• [What the task asks]: Give the number of lines in the records below that contain the word "Supplementary", and nothing more.

• [Data excerpts]:
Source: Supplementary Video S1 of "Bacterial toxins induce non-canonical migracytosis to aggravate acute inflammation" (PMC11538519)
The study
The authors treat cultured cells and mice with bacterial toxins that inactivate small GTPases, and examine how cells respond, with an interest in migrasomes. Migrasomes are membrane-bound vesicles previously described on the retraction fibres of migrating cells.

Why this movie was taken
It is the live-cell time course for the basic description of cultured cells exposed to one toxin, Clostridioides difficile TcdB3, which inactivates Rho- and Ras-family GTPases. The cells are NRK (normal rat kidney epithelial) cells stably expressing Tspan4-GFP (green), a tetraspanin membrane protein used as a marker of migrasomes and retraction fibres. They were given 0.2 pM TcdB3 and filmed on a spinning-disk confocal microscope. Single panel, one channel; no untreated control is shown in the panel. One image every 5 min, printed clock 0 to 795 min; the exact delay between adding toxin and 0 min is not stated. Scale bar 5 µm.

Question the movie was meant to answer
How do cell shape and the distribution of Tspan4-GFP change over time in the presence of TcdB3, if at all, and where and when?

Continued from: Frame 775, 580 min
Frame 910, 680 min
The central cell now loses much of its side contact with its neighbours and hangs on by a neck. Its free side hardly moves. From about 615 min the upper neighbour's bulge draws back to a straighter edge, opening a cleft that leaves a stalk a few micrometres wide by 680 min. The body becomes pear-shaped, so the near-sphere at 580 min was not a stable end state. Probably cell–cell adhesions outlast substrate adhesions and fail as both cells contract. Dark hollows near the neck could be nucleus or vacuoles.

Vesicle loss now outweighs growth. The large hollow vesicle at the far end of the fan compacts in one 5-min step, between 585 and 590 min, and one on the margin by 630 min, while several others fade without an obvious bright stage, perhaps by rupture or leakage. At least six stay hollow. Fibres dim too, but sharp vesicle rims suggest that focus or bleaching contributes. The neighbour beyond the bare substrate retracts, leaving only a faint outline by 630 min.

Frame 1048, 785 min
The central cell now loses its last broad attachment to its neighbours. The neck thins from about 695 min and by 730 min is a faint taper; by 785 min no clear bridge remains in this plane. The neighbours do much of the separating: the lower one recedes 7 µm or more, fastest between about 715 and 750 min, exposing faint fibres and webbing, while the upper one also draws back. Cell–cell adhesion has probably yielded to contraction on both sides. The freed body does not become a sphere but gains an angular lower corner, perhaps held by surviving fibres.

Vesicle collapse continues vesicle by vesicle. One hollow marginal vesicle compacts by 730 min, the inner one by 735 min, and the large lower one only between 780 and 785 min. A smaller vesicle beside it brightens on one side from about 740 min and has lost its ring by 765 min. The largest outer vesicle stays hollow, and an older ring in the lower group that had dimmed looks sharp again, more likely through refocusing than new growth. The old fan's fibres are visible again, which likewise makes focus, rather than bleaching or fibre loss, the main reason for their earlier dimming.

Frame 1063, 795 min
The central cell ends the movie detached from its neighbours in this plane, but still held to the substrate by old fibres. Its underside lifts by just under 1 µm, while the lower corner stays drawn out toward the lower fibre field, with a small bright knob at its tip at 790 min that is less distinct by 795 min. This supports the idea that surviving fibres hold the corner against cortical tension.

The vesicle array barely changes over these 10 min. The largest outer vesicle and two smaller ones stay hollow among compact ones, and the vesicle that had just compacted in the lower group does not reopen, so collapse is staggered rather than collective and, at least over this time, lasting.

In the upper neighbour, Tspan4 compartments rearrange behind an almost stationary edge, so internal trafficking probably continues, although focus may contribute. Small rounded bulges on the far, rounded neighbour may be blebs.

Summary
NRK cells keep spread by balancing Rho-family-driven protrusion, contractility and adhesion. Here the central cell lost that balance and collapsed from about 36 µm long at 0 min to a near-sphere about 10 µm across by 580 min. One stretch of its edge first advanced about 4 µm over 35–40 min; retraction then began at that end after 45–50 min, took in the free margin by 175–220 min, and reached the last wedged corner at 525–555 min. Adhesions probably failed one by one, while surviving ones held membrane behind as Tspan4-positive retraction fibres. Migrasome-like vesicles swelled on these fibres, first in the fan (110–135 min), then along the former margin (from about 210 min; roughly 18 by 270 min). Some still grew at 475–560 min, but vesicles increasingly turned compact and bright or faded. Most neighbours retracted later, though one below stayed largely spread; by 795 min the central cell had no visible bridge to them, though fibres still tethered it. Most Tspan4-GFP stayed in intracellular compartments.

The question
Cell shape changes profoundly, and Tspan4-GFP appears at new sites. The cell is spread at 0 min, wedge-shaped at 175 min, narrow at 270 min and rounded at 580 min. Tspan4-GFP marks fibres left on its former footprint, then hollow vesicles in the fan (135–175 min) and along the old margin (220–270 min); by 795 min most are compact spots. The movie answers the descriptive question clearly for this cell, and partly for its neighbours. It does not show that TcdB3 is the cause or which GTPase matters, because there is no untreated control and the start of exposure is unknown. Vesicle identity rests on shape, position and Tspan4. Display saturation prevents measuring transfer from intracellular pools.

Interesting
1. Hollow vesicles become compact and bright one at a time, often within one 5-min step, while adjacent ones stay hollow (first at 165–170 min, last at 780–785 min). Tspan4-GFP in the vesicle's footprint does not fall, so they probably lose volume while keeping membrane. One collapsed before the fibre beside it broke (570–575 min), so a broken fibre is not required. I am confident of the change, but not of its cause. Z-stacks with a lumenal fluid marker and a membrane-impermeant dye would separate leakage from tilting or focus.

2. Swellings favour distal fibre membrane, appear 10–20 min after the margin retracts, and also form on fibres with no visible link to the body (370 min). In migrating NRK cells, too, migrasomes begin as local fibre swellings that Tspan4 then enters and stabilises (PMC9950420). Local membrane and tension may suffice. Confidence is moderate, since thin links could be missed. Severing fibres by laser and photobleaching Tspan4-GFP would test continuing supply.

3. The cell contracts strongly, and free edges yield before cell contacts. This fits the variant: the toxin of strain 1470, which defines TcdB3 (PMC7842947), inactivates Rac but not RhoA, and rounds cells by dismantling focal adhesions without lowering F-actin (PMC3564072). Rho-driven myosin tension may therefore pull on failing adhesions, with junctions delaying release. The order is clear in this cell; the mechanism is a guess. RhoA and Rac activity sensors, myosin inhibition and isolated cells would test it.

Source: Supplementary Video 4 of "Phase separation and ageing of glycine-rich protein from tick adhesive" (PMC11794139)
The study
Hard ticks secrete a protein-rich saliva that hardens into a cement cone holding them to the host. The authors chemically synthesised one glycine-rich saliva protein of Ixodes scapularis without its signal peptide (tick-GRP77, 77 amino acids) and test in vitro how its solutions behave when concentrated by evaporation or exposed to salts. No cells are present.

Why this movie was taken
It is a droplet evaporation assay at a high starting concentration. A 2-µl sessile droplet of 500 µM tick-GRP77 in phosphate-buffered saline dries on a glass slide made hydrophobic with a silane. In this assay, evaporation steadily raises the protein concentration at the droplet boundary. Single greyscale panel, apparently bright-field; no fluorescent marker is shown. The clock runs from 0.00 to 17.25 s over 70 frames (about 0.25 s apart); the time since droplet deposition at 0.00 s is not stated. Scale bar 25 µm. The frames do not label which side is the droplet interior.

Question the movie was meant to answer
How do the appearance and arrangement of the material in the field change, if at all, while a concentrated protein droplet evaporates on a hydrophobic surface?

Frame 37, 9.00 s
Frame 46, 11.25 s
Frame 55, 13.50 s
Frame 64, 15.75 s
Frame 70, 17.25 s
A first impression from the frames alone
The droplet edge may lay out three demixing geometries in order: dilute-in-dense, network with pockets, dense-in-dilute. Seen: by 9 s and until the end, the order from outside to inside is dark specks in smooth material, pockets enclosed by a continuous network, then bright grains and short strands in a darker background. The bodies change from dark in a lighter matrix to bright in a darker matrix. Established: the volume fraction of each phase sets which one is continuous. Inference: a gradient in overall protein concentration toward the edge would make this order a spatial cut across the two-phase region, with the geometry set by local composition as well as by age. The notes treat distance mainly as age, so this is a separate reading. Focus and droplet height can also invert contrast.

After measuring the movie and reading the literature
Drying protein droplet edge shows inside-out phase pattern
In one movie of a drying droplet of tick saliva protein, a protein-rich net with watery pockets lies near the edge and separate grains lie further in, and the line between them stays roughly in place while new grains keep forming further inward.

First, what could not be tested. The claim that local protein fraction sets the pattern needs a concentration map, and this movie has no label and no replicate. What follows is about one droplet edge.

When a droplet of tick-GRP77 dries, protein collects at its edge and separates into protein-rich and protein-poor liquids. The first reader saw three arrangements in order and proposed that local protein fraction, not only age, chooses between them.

• [Reply]: 2